什么鹤交颈,鱼接鳞,弄得叶云洲又是难为情,又是受不住。
在这段时间里,叶云洲的腿上也渐渐生了鳞片,楚渊也慢慢地把事情原委告诉了叶云洲,叶云洲并没有特别排斥,毕竟有了这等血脉实际是对修行更有好处的。
楚渊入了元婴不久,但尘缘尚未斩断,一般来说,修士须得在进入化神前斩断与凡间的因果,否则容易滋生心魔。
他在宗门里布置妥当,一应准备完全之后,便打算去人间斩断尘缘。
只不过他并不安心将叶云洲留在宗门,以免遭到苗珠那邪物的戕害。
进来他对那邪物多有关注,也知晓了更多的隐秘,譬如那邪物并非魔物,而是另一时空穿梭而来,而他所处的时空,似是话本中的世界,那系统更类似精巧的机关,发布任务,要苗珠来攻略他,获取他身上的气运。

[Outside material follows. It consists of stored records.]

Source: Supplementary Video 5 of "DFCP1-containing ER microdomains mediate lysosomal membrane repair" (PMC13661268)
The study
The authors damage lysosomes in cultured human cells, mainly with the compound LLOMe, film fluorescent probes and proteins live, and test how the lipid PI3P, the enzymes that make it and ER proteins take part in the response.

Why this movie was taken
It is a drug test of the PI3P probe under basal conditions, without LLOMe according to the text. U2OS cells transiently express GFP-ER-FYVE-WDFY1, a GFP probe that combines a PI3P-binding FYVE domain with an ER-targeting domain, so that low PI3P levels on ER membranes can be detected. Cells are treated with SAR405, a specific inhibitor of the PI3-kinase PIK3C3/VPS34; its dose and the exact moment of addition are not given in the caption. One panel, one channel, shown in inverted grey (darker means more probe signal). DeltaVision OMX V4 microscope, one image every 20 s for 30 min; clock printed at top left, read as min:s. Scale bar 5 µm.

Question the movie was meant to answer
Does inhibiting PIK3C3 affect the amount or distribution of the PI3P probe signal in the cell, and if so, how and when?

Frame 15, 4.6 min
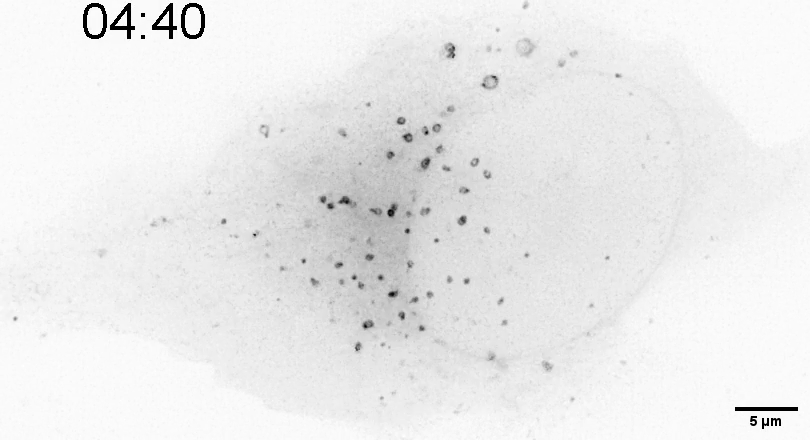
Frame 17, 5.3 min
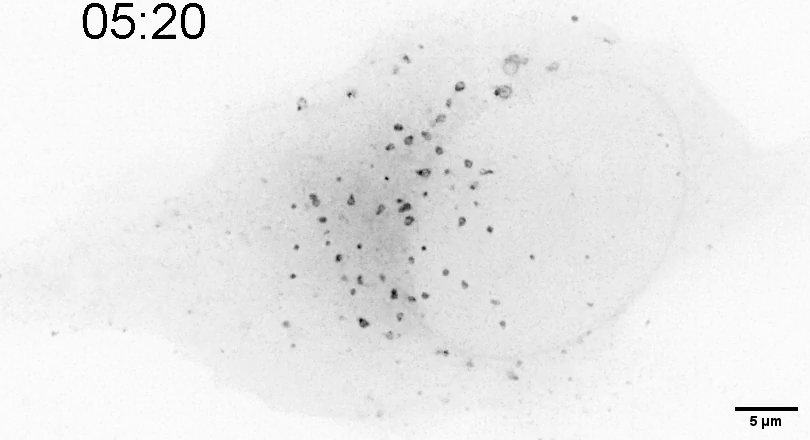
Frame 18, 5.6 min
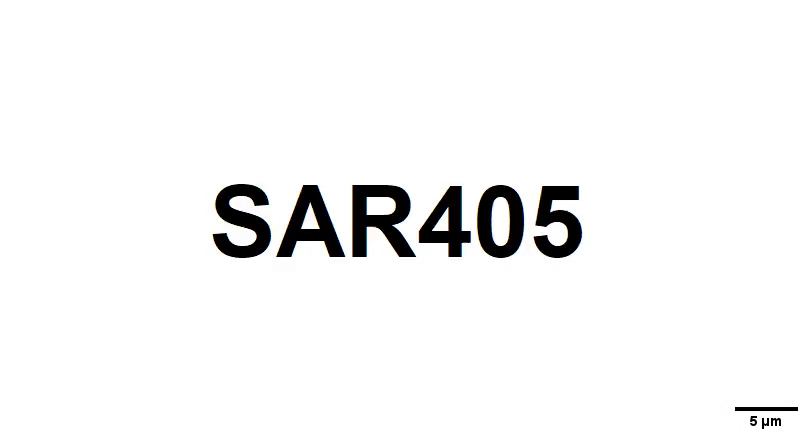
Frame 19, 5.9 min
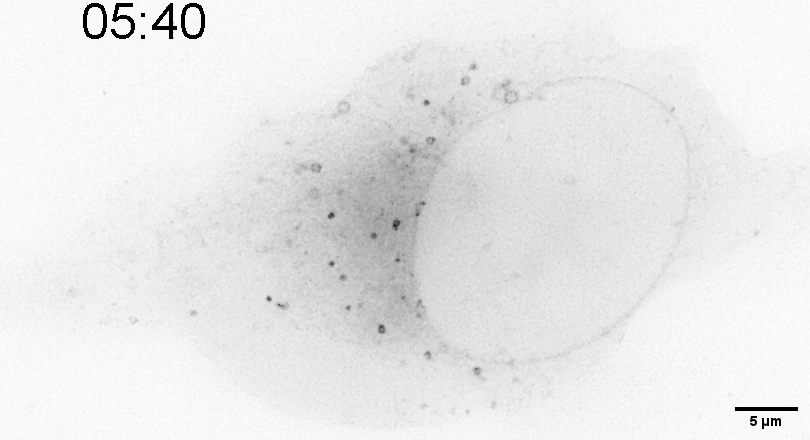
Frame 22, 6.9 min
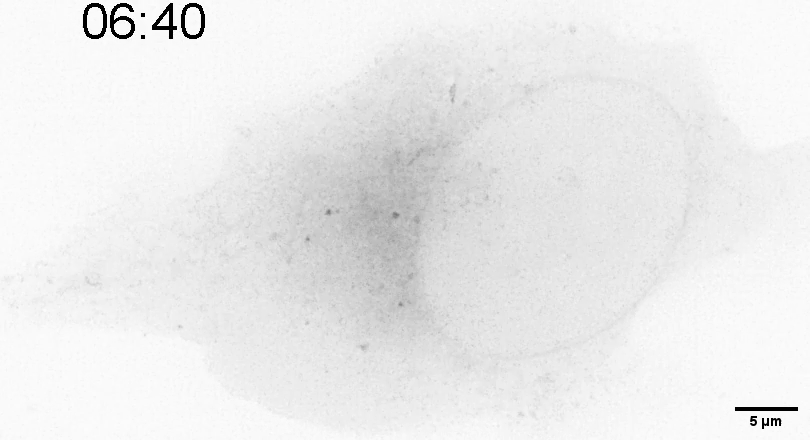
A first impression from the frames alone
Vesicular probe collapses within about a minute of clock time, implying that basal PI3P is rebuilt continuously. Frames: dozens of rings and puncta at 5:20 drop to about 20 clear ones at 5:40, a few at 6:20-6:40 and almost none at 7:20, after steady labelling from 0:00 to 5:20. Established: SAR405 stops PIK3C3 synthesis, while myotubularins and PIKfyve remove PI3P. Inference: the vesicles would turn over nearly their whole probe-detectable pool in about a minute, drug entry included. The clock may omit a pause at the card, and focus shifts at 5:40-6:20. The vesicles stay absent after focus returns at 6:40, so the loss is firm but its rate is not.

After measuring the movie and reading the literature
Blocking one enzyme empties PI3P vesicles within minutes
In one filmed cell, blocking the enzyme that makes the lipid PI3P was followed by loss of nearly all vesicle-bound PI3P probe within one to a few minutes, which fits constant remaking of the lipid and was already published for a similar inhibitor and probe in the same cell line.

What could not be tested comes first: there are no raw timestamps, no DMSO-only addition and no test of the enzymes that remove PI3P. The main movie is one cell and one drug addition.

PI3P marks endosomes. The movie asks what happens to a PI3P probe when its main kinase, PIK3C3, is blocked with SAR405. In this cell the loss is real. Spots number 114-147 before the card, 83 in the first frame after it, 27 a minute later and 17 at 7:20; spot signal falls 97.5% from 5:20 to 7:20. Of 35 bright spots left at 5:40, 26 are near background 60 s later, against 1-9 of 36 in seven pre-drug windows and 0-8 of 36 in Video 2.

Bleaching or display scaling do not explain it, because diffuse and nuclear signal rise at the same step. Focus moves and inflates the first drop. In Video 2 a focus dip also halves up to 20 of 36 followed spots, but its counts recover; here they never do. Vesicles persist in both movies where LLOMe is added, although LLOMe is not a neutral vehicle.

Video 6 gives one supporting event. At one lysosome pair the LLOMe-induced probe signal falls from 44.6 to 29.3 at the first frame after the SAR405 card and to 22.8 some 40 s later, while LAMP1 stays. That is a different, induced pool.

The rate is not established. Outline motion across the card equals 7-8 ordinary frames, suggesting a hidden pause of about one to two minutes, but focus change alone can inflate this measure. Fitted decay times of 12-18 s are biased short, as followed spots also fade without drug. 'One to a few minutes' is the fair statement.

The best explanation is ordinary: synthesis stops, PI3P is consumed, the probe leaves. Continuous rebuilding is a sound inference; the draining enzymes, and whether lipid falls as fast as probe, are untested.

The paper reports and quantifies the loss (Extended Data Fig. 1c,d), without a turnover claim in what I read; its figures were not supplied. The nearest paper I opened used live U2OS cells and another PIK3C3 inhibitor: GFP-2xFYVE left endosomes within 1 min, near maximally by 2 min, with controls. A second describes rapid dissociation of EEA1 and return after washout. Only the ER-targeted probe and SAR405 differ, and that experiment is the source paper's own. The finding is true but known, so the score is low.

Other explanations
1) Focus shift as sole cause (3%): focus does change at 5:40-6:20 and must inflate the first step. Against: spots still absent after the plane changes again, and in Video 2 a focus dip removes about 35% of counts, which then recover. For: in that dip up to 20 of 36 followed spots also halve, close to the 28 of 35 here; the clearer difference is reaching background (8 of 36 vs 26 of 35).
2) Bleaching/display scaling (<1%): diffuse and nuclear signal rise at the same step.
3) Medium/vehicle addition (3%): 2 of 2 LLOMe additions keep vesicles, but LLOMe can itself add PI3P and no DMSO-only movie was seen.
4) Hidden pause at the card (about 70%): affects rate only; evidence both ways.
5) Threshold-like probe release with PI3P only partly depleted: not excluded.

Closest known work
Nearest, opened: PMC4209782 (Bago 2014). Same: U2OS, live imaging, PIK3C3/VPS34 inhibitor (VPS34-IN1 1 uM), FYVE probe leaves endosomes, 'within 1 min', near maximal within 2 min, with no-inhibitor and class I inhibitor controls; it also states that myotubularins rapidly dephosphorylate PI3P. (Its Fig. 4 legend says images start at 1.5 min, so its '1 min' is itself approximate.) Different: inhibitor and probe without ER domain. 
Opened: PMC8946653: VPS34-IN1, SAR405 as confirmation at 4 h; depletion within 1 min cited from the above; a pool of EEA1 dissociates rapidly and returns within minutes of washout. 
Not opened, abstract only: PMC3789715, Vps34-independent pool about 35% in knockout fibroblasts. 
Left as new: only the ER-targeted probe with SAR405 at 20 s sampling, and the paper itself presents that experiment.

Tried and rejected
Correction to my first report: I had called Video 6 uninformative; scanning for cards found a SAR405 card at frames 74-78. Also dropped: tau of 12-19 s as an estimate of turnover, because controls show tracking loss. Vesicle identity across the card: 36-44% positional matches vs 27% chance and 78% at one ordinary frame, too weak. Outline motion as a precise clock: focus-sensitive. Figures not supplied. Seven searches (18, 19, 25, 26, 31-33) found no seconds-scale PI3P half-life paper; limited search.

这就免不得让楚渊深思:苗珠不足为惧,不过那系统的背后,又站着什么人?
如若他直接将苗珠斩杀,是否又会有新的人前来?
考虑详略后,他便暂时没有去动苗珠,而是盯上了寄居在苗珠灵魂中的系统。
他在研究,在打算,想着要将那系统弄到手仔细研究,一窥背后的秘密,说不得便藏着更大的阴谋,更大的奥秘。
因为留下了苗珠的性命,楚渊对叶云洲看得更紧,生怕自己一个不慎,捧在手心里的宝贝就遭人算计谋取,因此偶尔也会给些所谓“好感”,致使那邪物不至于狗急跳墙。
这一次回凡间斩尘缘,也是在将那邪物逼得差不多之后,做下的决定。
只要不出意外,这次之后,他便能得知,那所谓的系统,究竟是什么东西。
他挑拣了些可以说的告知了叶云洲,但叶云洲颇不以为然,还满心觉得他的小师妹天真纯善。
向宗门申请后,楚渊和叶云洲离开了仙门,踏入凡尘。
他让叶云洲隐去身形,以免被苗珠发觉,引起防备。
背后还跟着个鬼鬼祟祟的苗珠。
【系统,剩下的积分还够吗?】愈偃
系统:【够的,不过需要宿主全部的积分,请问宿主确定要构建幻境副本吗?】
苗珠狠狠心:【要,把楚渊十四岁那年被测出灵根的事给我抹了,就让他一直当个罪奴,再给我安排个好身份,我就不信了,这样还攻略不下他?】
系统应了一声,开始用数据计算每一个小细节,开始构建。
苗珠跟在楚渊身后,选了一个合适的时机,释放了幻境。
楚渊早就准备,因此在恍惚时也不意外,只是冷笑一声,紧接着就被迫拉入了幻境。
叶云洲没什么防备,但他已经是化神期,受到影响较小,可也敏锐地发觉了楚渊被扯进某个类似幻境的所在,皱了眉,跟了进去。
边境。
深夜里,楚渊睁开眼睛,从狭小的木床上翻身坐了起来。
他低头瞧自己的手心,一阵奇异之感升起,似乎不该是这样不过一会,他就把这念头抛了开来。
楚渊,丞相府嫡长子,在七岁那年被抄家后贬到边疆,如今已经过去了十四个年头,他依然是罪奴之身。
没什么不对的,这便是他的人生。